Even though a replica can lag behind the leader, it will always receive new updates in the same order as the leader. If a client A only ever queries replica 1, and client B only ever queries replica 2, the two clients will see the state evolving at different times, as replicas are not entirely in sync:
The consistency model in which operations occur in the same order for all observers, but doesn’t provide any real-time guarantee about when an operation’s side-effect becomes visible to the observers, is called sequential consistency. The lack of real-time guarantees is what differentiates sequential consistency with linearizability.
A simple application of this model is a producer/consumer system synchronized with a queue - a producer node writes items to the queue, which a consumer reads. The producer and the consumer see the items in the same order, but the consumer lags behind the producer.

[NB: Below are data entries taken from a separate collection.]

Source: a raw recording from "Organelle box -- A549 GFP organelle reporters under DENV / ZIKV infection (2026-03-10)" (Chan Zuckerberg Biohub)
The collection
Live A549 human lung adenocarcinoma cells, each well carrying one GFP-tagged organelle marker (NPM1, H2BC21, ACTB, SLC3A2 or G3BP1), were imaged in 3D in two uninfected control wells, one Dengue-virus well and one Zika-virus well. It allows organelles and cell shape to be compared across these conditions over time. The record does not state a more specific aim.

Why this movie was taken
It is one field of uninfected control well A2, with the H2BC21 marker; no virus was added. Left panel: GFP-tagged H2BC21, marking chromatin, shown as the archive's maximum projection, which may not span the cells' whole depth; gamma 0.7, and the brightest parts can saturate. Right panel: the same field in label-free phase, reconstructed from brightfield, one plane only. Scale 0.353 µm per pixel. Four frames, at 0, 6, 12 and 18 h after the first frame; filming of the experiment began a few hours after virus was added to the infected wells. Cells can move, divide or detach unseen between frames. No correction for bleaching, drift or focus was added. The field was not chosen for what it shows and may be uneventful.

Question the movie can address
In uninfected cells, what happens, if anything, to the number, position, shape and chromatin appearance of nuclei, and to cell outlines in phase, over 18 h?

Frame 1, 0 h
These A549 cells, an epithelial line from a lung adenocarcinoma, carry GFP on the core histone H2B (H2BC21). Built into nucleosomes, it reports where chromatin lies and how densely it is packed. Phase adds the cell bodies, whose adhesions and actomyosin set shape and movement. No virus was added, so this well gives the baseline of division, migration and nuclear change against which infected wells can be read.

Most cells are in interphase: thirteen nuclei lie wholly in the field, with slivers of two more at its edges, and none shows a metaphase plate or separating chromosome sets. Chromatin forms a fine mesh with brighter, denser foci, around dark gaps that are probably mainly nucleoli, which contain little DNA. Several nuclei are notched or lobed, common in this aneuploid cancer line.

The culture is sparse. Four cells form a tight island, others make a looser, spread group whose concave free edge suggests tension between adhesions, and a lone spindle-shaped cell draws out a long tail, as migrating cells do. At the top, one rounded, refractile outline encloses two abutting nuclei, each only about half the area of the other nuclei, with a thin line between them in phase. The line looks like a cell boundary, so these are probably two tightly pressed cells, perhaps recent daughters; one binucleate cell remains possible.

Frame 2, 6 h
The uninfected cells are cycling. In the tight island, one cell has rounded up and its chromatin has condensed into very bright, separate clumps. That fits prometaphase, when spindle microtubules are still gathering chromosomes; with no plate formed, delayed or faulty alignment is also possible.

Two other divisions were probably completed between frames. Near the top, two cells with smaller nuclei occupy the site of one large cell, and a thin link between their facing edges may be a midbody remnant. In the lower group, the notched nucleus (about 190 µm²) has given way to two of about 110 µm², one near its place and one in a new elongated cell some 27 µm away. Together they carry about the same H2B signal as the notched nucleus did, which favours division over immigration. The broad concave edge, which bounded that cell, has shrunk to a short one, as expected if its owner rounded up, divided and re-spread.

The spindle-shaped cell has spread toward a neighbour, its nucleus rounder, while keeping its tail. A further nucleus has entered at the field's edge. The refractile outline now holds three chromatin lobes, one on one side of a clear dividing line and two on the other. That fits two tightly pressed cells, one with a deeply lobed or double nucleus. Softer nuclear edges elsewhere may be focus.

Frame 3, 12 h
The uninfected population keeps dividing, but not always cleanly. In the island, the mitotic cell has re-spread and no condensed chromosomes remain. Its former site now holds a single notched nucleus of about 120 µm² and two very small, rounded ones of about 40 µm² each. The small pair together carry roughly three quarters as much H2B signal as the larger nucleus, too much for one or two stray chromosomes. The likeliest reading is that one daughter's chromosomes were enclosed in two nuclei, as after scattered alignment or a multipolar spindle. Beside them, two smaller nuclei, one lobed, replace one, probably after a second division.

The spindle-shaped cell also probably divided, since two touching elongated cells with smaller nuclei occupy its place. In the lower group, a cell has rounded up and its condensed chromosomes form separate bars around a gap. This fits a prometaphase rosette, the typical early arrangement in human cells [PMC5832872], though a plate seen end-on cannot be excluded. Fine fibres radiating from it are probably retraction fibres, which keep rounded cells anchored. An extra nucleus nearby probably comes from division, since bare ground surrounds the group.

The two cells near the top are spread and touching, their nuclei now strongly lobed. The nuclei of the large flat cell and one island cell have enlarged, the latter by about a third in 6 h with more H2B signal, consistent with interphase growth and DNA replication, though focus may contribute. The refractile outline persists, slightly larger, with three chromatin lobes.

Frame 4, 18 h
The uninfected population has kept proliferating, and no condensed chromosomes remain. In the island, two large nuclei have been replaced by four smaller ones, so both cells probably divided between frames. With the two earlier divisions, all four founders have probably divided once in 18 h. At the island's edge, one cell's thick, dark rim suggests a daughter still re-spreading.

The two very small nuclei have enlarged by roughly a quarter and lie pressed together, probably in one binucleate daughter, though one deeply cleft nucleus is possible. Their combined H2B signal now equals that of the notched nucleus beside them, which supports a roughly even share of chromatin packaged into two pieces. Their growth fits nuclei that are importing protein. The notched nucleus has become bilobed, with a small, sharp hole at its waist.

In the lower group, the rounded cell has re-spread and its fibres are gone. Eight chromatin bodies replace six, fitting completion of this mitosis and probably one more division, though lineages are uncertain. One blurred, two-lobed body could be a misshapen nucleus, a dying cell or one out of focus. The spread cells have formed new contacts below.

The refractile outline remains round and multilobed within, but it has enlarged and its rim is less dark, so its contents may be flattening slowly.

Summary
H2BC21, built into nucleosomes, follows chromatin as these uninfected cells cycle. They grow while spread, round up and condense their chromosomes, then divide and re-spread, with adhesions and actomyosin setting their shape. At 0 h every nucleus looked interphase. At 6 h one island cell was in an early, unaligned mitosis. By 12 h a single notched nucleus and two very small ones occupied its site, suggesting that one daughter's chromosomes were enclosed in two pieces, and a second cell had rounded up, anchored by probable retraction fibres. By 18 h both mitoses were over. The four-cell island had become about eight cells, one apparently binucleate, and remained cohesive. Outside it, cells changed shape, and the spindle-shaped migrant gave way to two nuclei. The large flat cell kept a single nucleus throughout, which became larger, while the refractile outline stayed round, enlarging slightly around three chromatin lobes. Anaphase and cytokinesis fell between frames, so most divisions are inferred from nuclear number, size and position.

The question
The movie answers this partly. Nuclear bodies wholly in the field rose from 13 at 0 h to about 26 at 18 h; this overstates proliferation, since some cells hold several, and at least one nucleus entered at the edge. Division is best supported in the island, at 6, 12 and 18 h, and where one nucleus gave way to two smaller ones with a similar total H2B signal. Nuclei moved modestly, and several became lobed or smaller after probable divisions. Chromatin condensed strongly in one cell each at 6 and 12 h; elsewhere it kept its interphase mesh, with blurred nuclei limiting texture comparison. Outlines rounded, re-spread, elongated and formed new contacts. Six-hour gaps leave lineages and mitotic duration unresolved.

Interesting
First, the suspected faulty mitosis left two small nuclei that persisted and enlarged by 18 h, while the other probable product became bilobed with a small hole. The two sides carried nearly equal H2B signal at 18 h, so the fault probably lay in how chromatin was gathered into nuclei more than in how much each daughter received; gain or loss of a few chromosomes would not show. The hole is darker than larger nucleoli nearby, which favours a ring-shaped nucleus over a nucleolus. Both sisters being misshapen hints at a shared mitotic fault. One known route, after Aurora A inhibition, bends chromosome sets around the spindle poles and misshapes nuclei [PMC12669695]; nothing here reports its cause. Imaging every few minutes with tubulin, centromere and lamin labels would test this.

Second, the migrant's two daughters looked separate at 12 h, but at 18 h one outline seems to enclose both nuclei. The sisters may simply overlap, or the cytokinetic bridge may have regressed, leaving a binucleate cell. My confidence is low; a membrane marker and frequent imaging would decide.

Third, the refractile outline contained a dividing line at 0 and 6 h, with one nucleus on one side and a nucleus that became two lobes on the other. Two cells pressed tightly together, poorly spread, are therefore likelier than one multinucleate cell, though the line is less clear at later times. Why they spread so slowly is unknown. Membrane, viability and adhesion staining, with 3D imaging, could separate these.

Although we managed to increase the read throughput, we had to pin clients to replicas - what if a replica goes down? We could increase the availability of the store by allowing a client to query any replica. But, this comes at a steep price in terms of consistency. Say there are two replicas 1 and 2, where replica 2 lags behind replica 1. If a client queries replica 1 and right after replica 2, it will see a state from the past, which can be very confusing. The only guarantee a client has is that eventually, all replicas will converge to the final state if the writes to the system stop. This consistency model is called eventual consistency.

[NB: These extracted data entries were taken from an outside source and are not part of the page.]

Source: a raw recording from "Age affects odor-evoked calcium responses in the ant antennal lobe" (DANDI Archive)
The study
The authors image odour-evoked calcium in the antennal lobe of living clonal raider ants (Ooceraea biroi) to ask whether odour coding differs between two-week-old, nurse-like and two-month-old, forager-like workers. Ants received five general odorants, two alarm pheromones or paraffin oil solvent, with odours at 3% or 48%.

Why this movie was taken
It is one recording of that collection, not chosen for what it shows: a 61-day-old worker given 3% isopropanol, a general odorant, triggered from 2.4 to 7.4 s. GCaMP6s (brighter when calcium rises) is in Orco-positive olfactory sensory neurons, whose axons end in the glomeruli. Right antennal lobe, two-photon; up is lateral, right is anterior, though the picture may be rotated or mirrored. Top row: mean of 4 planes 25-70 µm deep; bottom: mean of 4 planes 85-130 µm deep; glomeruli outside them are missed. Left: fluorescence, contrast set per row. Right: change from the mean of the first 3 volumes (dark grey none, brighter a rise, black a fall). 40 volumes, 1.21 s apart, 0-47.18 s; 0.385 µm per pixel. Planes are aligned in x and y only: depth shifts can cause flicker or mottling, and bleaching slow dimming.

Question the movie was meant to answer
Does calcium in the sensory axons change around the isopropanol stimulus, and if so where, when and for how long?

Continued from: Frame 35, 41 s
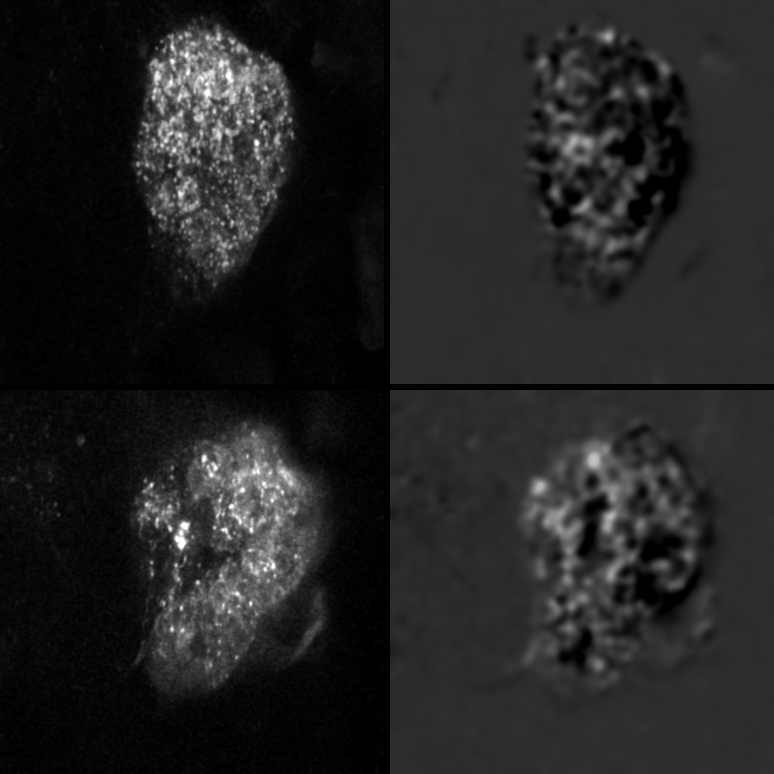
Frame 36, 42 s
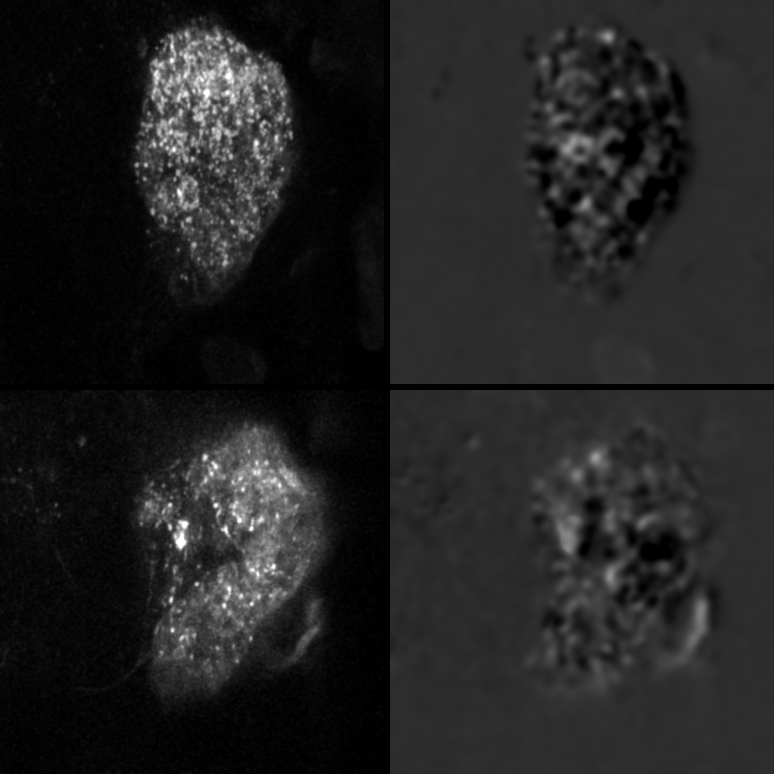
The brain shifts again within one volume, mainly in depth, and no new odour-timed response appears about 35 s after isopropanol ended. The fibre beside the deep lobe returns as a bright curved strand. In the shallow planes, a faint curved outline appears near it and a rounded profile emerges medial to the lobe, perhaps a cell or trachea. Thin axons posterior to the deep lobe also change: the segment sharp along its border at 41 s dims, and another comes into view farther out.

The bright spot on the deep lobe's posterior border disappears with this shift and the lateral one weakens, as swellings leaving the planes would. The rise over the brightest swellings beside the dim core regains its wedge shape but changes little in strength, about 45%, so it does not simply alternate with them; persistent calcium in those terminals remains the better reading. The strong fall along the anterior-medial border fades, but a compact one anterior to the dim core persists, again suggesting uneven deformation.

The shallow lobe's small posterior rise remains. The shallow terminals changed little in this volume, so its survival here is a weak test, and its earlier flicker with depth still favours displacement over spontaneous calcium.

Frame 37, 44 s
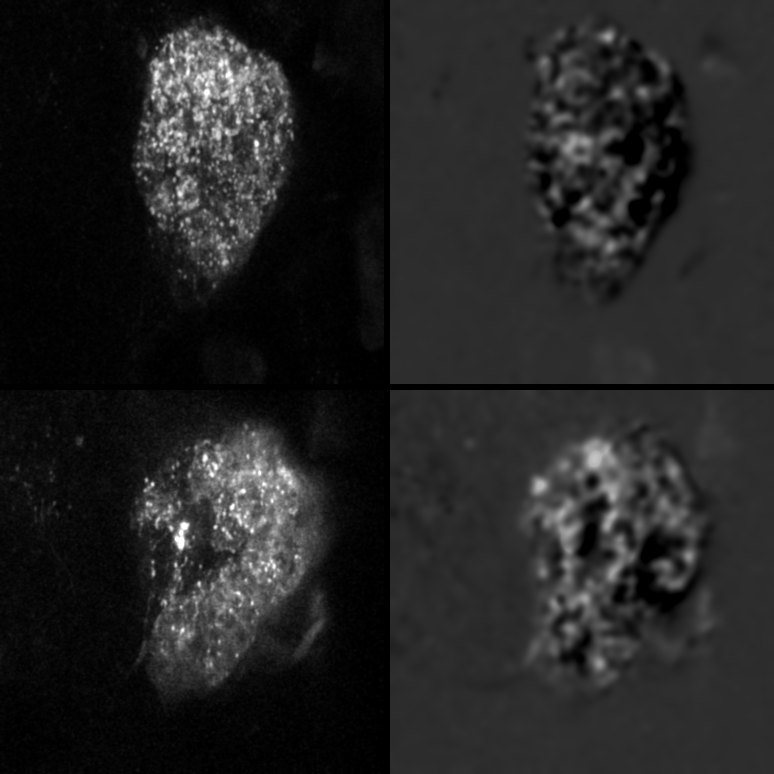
The brain swings back towards the position it held at 41 s, and the change covers much of the lobe at once, about 36 s after isopropanol ended. The fibre beside the deep lobe shrinks from a bright curved strand to a short, straight piece close to its baseline signal, while its faint outline in the shallow planes disappears. Fine axons along the deep lobe's posterior border sharpen again.

The terminals follow this tissue: the posterior border spot returns, the lateral one strengthens, and rises spread over the lateral-posterior half of the deep lobe. This repeats the pattern of 41 s, so swellings re-entering the planes explain these rises better than calcium in many glomeruli. The site beside the dim core loses its wedge outline among them but keeps about the same signal, near 50%, as it has through each recent position. Falls spread along the anterior-medial border around a curved rise, although the fibre is near baseline, so the lobe probably deforms separately from it.

The shallow lobe's small posterior rise persists but stays punctate; a lasting local shift probably sustains it, with spontaneous calcium the weaker alternative.

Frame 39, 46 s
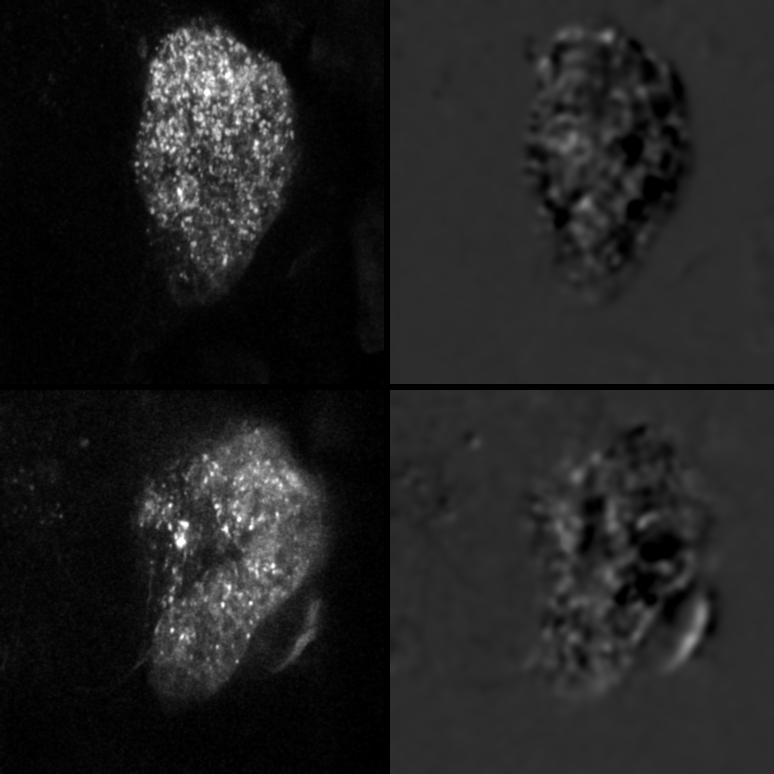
The brain holds its position through 45 s and then shifts again within one volume, mainly in depth; no odour-timed response appears about 39 s after isopropanol ended. The fibre beside the deep lobe returns as a bright curved strand with a dark edge, and a faint outline of it reappears in the shallow planes, much as at 42 s.

The terminals switch with it. The rises on the deep lobe's lateral and posterior borders, strong and steady at 44-45 s, largely vanish together in one volume and in step with the fibre, so bright swellings leaving the planes explain them best. The site beside the dim core also dips, to a little over half its strength, but stays about 27% above baseline: part of its signal depends on position, and part outlasts the shift. The broad anterior-medial fall shrinks to compact falls anterior to the dim core, which persist through both positions and probably reflect lasting local deformation.

The shallow lobe's posterior rise also weakens in this shift, which supports displacement over spontaneous calcium there. A weak response hidden by motion, or in unsampled glomeruli, remains possible.

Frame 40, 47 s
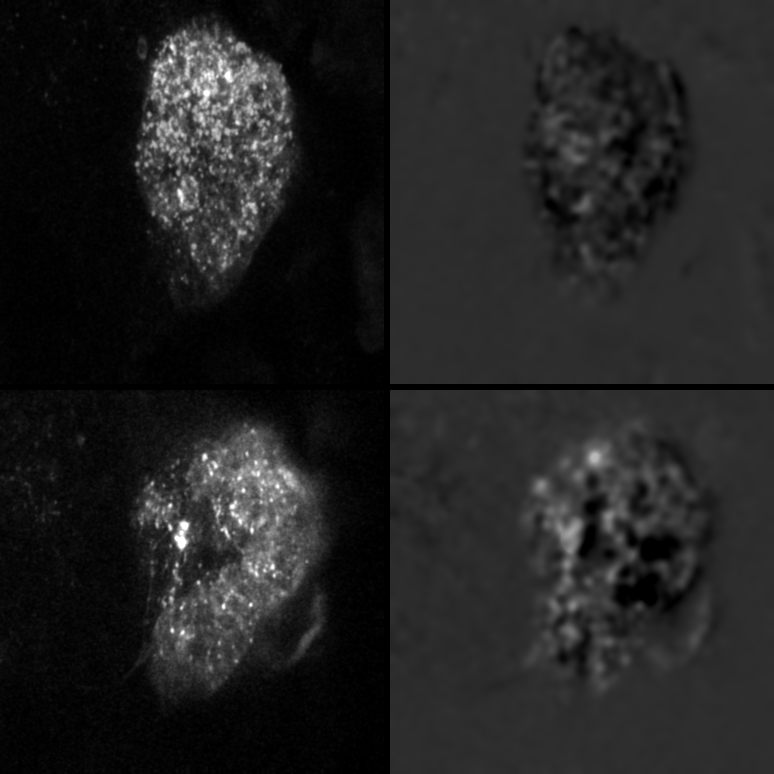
The brain swings back within one volume as the recording ends, about 40 s after isopropanol ended. The fibre beside the deep lobe dims to a faint outline, the ring-shaped structure outside the shallow lobe sharpens, and many shallow falls weaken, all consistent with another depth shift.

Bright spots return on the deep lobe's lateral and posterior borders with this shift. The site beside the dim core also recovers to about 50%, so it has stayed raised in every volume since 31 s and ends the recording without decaying. Prolonged, probably spontaneous calcium in one glomerulus's terminals fits this best, with movement modulating it. The falls anterior to the dim core persist, favouring lasting displacement, although lowered terminal calcium is not excluded.

No glomerulus-sized rise began near the stimulus and decayed in place. Only the fine processes posterior to the lobe did so, from about 5 to 20 s, and it is not known whether they are sensory axons. Either 3% isopropanol recruits few or no sampled glomeruli in this ant, or motion hid a weak response; one trial cannot distinguish these.

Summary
Orco-positive sensory neurons carry odour signals from the antenna to glomeruli in this lobe. When their terminals are excited, calcium enters and GCaMP6s brightens; projection neurons and local interneurons are not expected to be labelled, so within the lobe sensory input is read. At 0 s the terminals are at rest, densely packed in the shallow planes and surrounding a dim core in the deep ones. At 5 s, during isopropanol, fine beaded processes posterior to the lobe brighten in both depth ranges, hold nearly double their resting signal and fade smoothly to rest by about 20 s. The lobe itself shows mostly movement: the brain jolts at 13 s, rebounds within one volume, jolts again at 16 s and then rocks irregularly, and patches on the lateral and posterior borders come and go with it. From 30 s one compact site beside the dim core, about 11 µm across, gains signal to about 60% at 35 s and stays raised through changing brain positions to the end, probably slow calcium in one glomerulus.

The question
In the sampled glomeruli I saw no convincing calcium response to isopropanol: no glomerulus-sized rise began near 2.4-7.4 s and decayed in place. A steady rise of about 30% lasting several seconds should have stood out; one of 10% could be hidden by movement, and unsampled glomeruli remain untested. Outside the glomeruli there was a response in time with the stimulus: the processes posterior to the lobe rose between 3.6 and 4.8 s, one to two and a half seconds after the trigger, and faded over about 15 s. A second isopropanol recording of this ant shows the same rise at the same time. Of two other ants given isopropanol, one shows a smaller rise and one almost none, and ethylpyrazine raised it about four seconds later in this ant. Whether these processes are sensory axons is unknown, and without a solvent trial an air puff or behavioural reaction could be the cause. The late rise beside the dim core began about 23 s after the odour ended, so nothing ties it to isopropanol.

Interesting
First, the beaded processes posterior to the lobe give the movie's clearest response, yet lie outside its glomeruli. They may be sensory axons that run beyond the lobe, as some mosquito Orco neurons from the mouthparts do (PMC5063964), or other neurons carrying the reporter. In honeybees, clean air alone can excite the antennal lobe (PMC8691435), so mechanical input is possible. Tracing them, Orco antibody staining, and randomised solvent and odour trials would separate these.

Second, the site that rises from 30 s coincides with one that ethylpyrazine drove above 100% in another recording of this ant, where it also stayed high to the end. Prolonged calcium in one glomerulus is likely, but spontaneous firing, a lingering odour effect and a slight shift of very bright swellings remain open. Long recordings without odour, with a calcium-insensitive second fluorophore, would test this.

Third, the large movements begin about 6 s after odour offset. They could be spontaneous muscle contractions, haemolymph pumping or a delayed behavioural reaction. I am confident of the movement but not of any link to odour. Filming the antennae and body during the trials would test it.

It’s challenging to build applications on top of an eventually consistent data store because the behavior is different from the one you are used to when writing single-threaded applications. Subtle bugs can creep up that are hard to debug and to reproduce. Yet, in eventual consistency’s defense, not all applications require linearizability. You need to make the conscious choice whether the guarantees offered by your data store, or lack thereof, satisfy your application’s requirements. An eventually consistent store is perfectly fine if you want to keep track of the number of users visiting your website, as it doesn’t really matter if a read returns a number that is slightly out of date. But for a payment processor, you definitely want strong consistency.
There are more consistency models than the ones presented in this post. Still, the main intuition behind them is the same: the stronger the consistency guarantees are, the higher the latency of individual operations is, and the less available the store becomes when failures happen. This relationship is formalized by the PACELC theorem. It states that in case of network partitioning (P) in a distributed computer system, one has to choose between availability (A) and consistency (C), but else (E), even when the system is running normally in the absence of partitions, one has to choose between latency (L) and consistency (C).
In my distributed systems book, I explore other tunable trade-offs data stores make to guarantee high availability and performance, like the isolation guarantees that prevent a group of operations within a transaction from interfering with other concurrently running transactions.